Script Execution
Learn how Python Online executes your code, and understand the architectural differences between Free and Pro script lifecycles.
The "Run" Mechanism
Script mode is optimized for executing full files. When you click the green Run button (or press Ctrl + Enter), Python Online initiates a sequence of steps to ensure your code executes safely and accurately on our servers.
In a multi-tabbed IDE, you might be looking at the Output log, analyzing a CSV data file, or configuring a JSON file when you decide to hit "Run". It would be frustrating if the engine tried to execute a JSON file as Python code.
To solve this, the execution engine uses Smart File Tracking. The IDE constantly tracks the last active Python file you touched. If you select script.py, then switch tabs to read data.csv, hitting the Run button will intelligently trigger script.py in the background.
Under the Hood: The Execution Shim
Your script is not run entirely "raw". Before execution, the backend injects your code into an isolated container and runs it through a transparent wrapper file called the Execution Shim.

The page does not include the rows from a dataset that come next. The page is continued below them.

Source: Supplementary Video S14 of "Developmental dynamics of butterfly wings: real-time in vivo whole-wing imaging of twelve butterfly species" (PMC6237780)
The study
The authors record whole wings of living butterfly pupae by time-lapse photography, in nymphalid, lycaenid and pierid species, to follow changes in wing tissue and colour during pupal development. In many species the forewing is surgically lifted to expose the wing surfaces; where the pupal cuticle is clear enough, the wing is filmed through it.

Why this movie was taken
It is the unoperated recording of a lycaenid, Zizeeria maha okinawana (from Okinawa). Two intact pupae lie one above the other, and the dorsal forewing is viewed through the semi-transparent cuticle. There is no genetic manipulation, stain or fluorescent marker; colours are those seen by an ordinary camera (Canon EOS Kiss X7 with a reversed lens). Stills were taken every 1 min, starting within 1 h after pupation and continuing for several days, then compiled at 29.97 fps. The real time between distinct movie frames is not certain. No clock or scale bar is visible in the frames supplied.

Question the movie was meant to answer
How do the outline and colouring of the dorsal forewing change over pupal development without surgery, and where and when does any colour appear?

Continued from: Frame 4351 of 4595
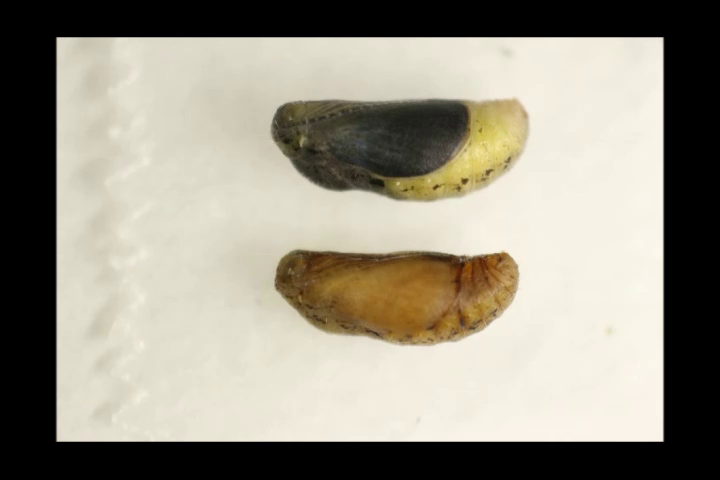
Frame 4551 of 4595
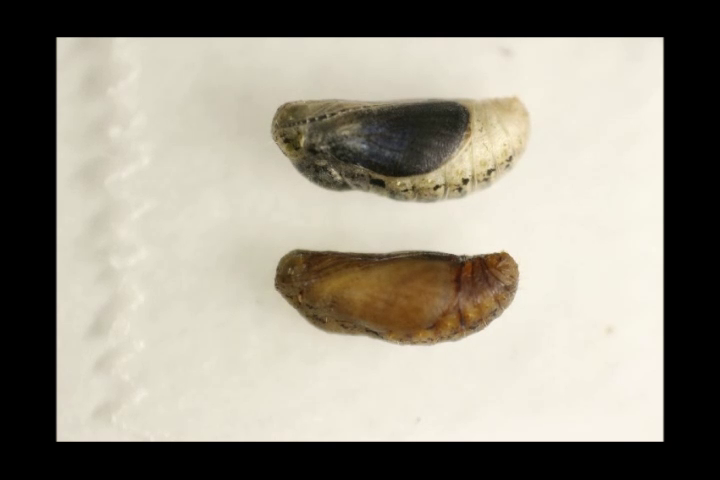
The upper pupa is becoming a pharate adult ready to emerge. Its abdomen first melanizes along the back, where dark patches form segment by segment from the waist rearward and level off by about frame 4450. Meanwhile the flanks lose their yellow and turn silvery white, and pale rings open between segments, first along the back. After about frame 4515 the thorax, then abruptly the wing base, take on a silvery sheen. The cuticular spots stay put, so the change lies beneath them. Air replacing moulting fluid under the pupal cuticle would scatter light this way; maturing pale abdominal scales could add to it.

Blue over the middle and base of the wing strengthens well before that sheen reaches the wing, concentrated in vein-bounded streaks while the outer margin stays black. This favours scale structural colour over weak cuticular scatter. It suggests a male, since females have black dorsal scales (PMC2931505), but the blue is limited and seen through cuticle.

The lower pupa turns duller brown over its whole body, darkest around its creased abdomen. Its lag means dark wing scales are not yet due, so their absence is uninformative; the body-wide browning, unlike anything in the upper animal, is the better sign of ill health.

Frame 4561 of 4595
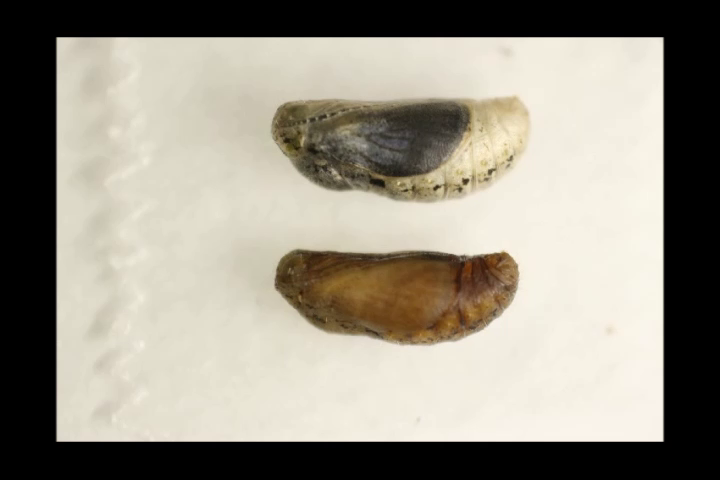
The upper pupa's moulting fluid is probably giving way to air over the whole forewing, as the silvery sheen that began at the wing base spreads outward. Within a few frames the near-black wing turns slate grey out to its margin, while its outline and the cuticular spots hold. Melanin would not vanish this fast, so the scales have probably kept their pigment and are now seen in or under a new layer of air. In a companion recording of this species, a hindwing exposed by lifting the forewing silvers in the same base-to-margin order before emergence. Air entering between the drying scales themselves therefore probably contributes, alongside pale reflection from the inner face of the cuticle. Slight retraction of the wing from its case could add to it.

The blue is now muted to violet-grey streaks between dark lines along the probable veins, so the air veils the blue here rather than brightening it. Its vein-bounded pattern still favours scale colour.

The lower pupa is unchanged over these few frames, which does not show whether it is alive. Neither cuticle has split.

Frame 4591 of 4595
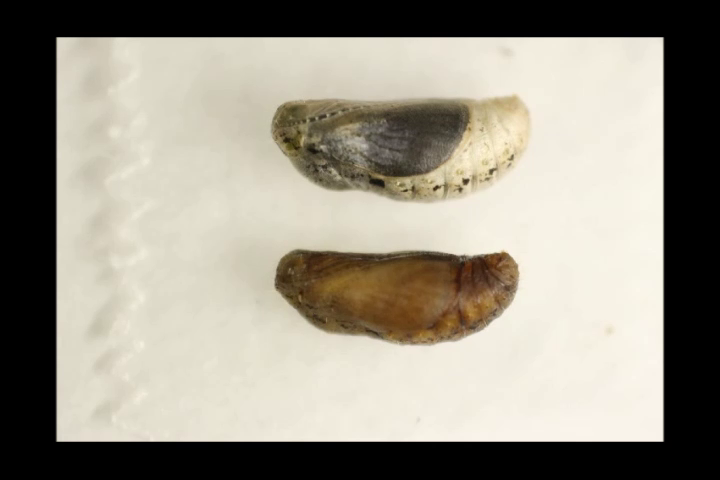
The upper pupa is settling into its last state before emergence, with the adult apparently complete inside. The silvery veil goes on brightening at the wing base through the first half of the interval and more weakly over the outer wing, then levels off. The thorax pales a little too, and the violet-grey streaks between the probable veins fade to neutral grey. The outline, banded antenna, pale abdomen and cuticular spots stay in place. That fits the last moulting fluid giving way to air around the scales and under the cuticle, with the fast phase ending here.

In a companion recording of an intact copper butterfly, a similar veil precedes emergence. In other butterflies, the adult then swallows air and pumps haemolymph forward to split the case along weak lines. No split, swelling or abdominal pumping is visible here, so eclosion itself is not shown.

The lower pupa stays brown and creased, with no dark wing scales. Given its lag of about 500 frames they would not be expected yet, so the movie alone does not show when its development stopped; the authors' supplementary legend says that it died soon after the imaging.

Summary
Each pupa builds adult wings beneath a cuticle that it first hardens and patterns. Times are frame numbers, because the real interval between frames is uncertain. Melanin spots appear after about frame 33 and level off by about 200 in the upper pupa and 300 in the lower, where brown marks along the wing border go on deepening. From about 1171 to 2881 the forewing changes from translucent to opaque creamy yellow. The outer wing yellows in a step (1400–1600 upper, 1950–2100 lower), leaving a pale rim. An exposed hindwing in a companion recording clouds in the same way, so the wing itself is the likely seat, probably through unpigmented scales.

The upper pupa pigments its eye from about 2830 and the lower from about 3200, reaching half darkness about 500 frames apart. The upper wing greys by 4051, then darkens from tip and outer margin (half-dark near 4249) to base (near 4300), followed by the back of the abdomen. Blue strengthens over the middle and base before 4551, as the abdomen turns silvery white. A silvery veil, probably air replacing moulting fluid, covers the wing by 4561 and brightens until about 4577. The lower pupa shows no dark scales and browns over its whole body. The authors' supplementary legend says that it died soon after the imaging. Neither emerges on screen.

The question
The movie answers this partly. Adult forewing colour is clear in one animal: it appears late, first toward the tip and outer margin (4241), becomes near black there (4281), and reaches the base by 4351. Blue, probably structural, is concentrated in vein-bounded streaks over the middle and base (from about 4329, strongest near 4540). Earlier spots belong to the pupal cuticle.

Outline is answered less well. The visible border holds throughout, but early on it is a cuticular mould. The pale rim inside it (from about 1500 in the upper pupa) stays distinct until it largely darkens with the wing (4241–4281), which favours marginal or fringe scales over discarded tissue. In this species the epithelia shrink and re-expand before coalescing (PMC8320941), but that adjustment is not resolved here. The lower wing supplies no adult pattern.

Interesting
First, the lower pupa pigments its eye but not its wing scales. Its lag of about 500 frames explains this without any arrest, because dark scales would be due only after the movie ends. Its body-wide late browning and its early brown lines at the wing–abdomen junction are not matched by the upper animal, and may reflect injury, infection or drying; its silhouette shrinks no more than the upper one's. Longer recording with heartbeat and ecdysteroid measurements in more pupae would show when such animals fail.

Second, scale darkening crosses from tip and margin to base in about 50 frames. Scales may mature in that order, or precursor supply or enzyme activation may be staggered. The order is clear in one animal. Staining staged wings for tyrosine hydroxylase and Ddc, and supplying dopamine to unpigmented wings, could separate these.

Third, the silvery veil spreads across the wing within a few frames and mutes the blue. An exposed hindwing of this species also silvers from base to margin before emergence, so air entering among the scales probably contributes, not only a gap beneath the forewing case. Optical coherence tomography or micro-CT could detect a gap, and wetting dissected wings would test both this and whether the blue is structural.

This shim performs several critical platform functions invisibly:
- Path Resolution: It automatically adds your project's root directory to Python's
sys.path, allowing relative imports between your files to work flawlessly. - Visualization Injection: It patches libraries like Matplotlib and Plotly, intercepting their graphical output and converting it into a payload that can be rendered safely in your browser.
- Log Protection: It overrides
sys.stdoutto prevent runaway scripts from filling your hard drive, enforcing a rolling 5MB shield on output logs.
Execution Lifecycles
How your script physically runs on the server depends entirely on your account tier. We employ two distinct operational lifecycles.
Free Tier: The Ephemeral Lifecycle
For Guest and Free users, execution follows a stateless "Batch Process" philosophy.
- The Spawning: Every time you hit Run, the backend creates a brand new, isolated Linux container specifically for that execution.
- The Clean Slate: Because the container is new, it has fresh RAM. Variables or memory state from a previous run cannot leak into the current run.
- The 60-Second Wall: To prevent infinite loops from hoarding server resources indefinitely, the Free tier imposes a hard 60-second timeout. If your script exceeds this limit, the backend issues a
SIGKILLsignal, forcibly terminating the container.
Pro Tier: The Fire-and-Forget Daemons
For Pro users, execution takes place inside your permanent, 24/7 Cloud Workstation using a Detached I/O Bridge.
- The Injection: When you hit Run, the system does not spawn a new container. Instead, it uses a
docker execcommand to inject the Python process directly into your already-running 24/7 Workstation. - No Timeouts: Because the workstation belongs entirely to you, there are no execution timers. If your script takes 6 hours to process a massive dataset, it will run for 6 hours uninterrupted.
- Shared Environment: Your script has access to any environment variables or background services you may have started in the Pro Terminal.
Handling Input()
Python's built-in input() function asks the user for text. Because Pro scripts run completely detached from the browser in the background, they cannot use a standard terminal interface.
Instead, the platform uses a File Queue. When your script asks for input, the UI generates a text box. When you type your answer and hit Enter, your running script reads your answer, and continues execution seamlessly.
Stopping Execution
Once a script is running, the Run button turns into a red Stop button.
- Free Tier: Clicking Stop instantly destroys the ephemeral container, halting the process immediately.
- Pro Tier: Clicking Stop sends a termination signal to the specific Python process running inside your workstation, killing the script while leaving the underlying workstation perfectly intact.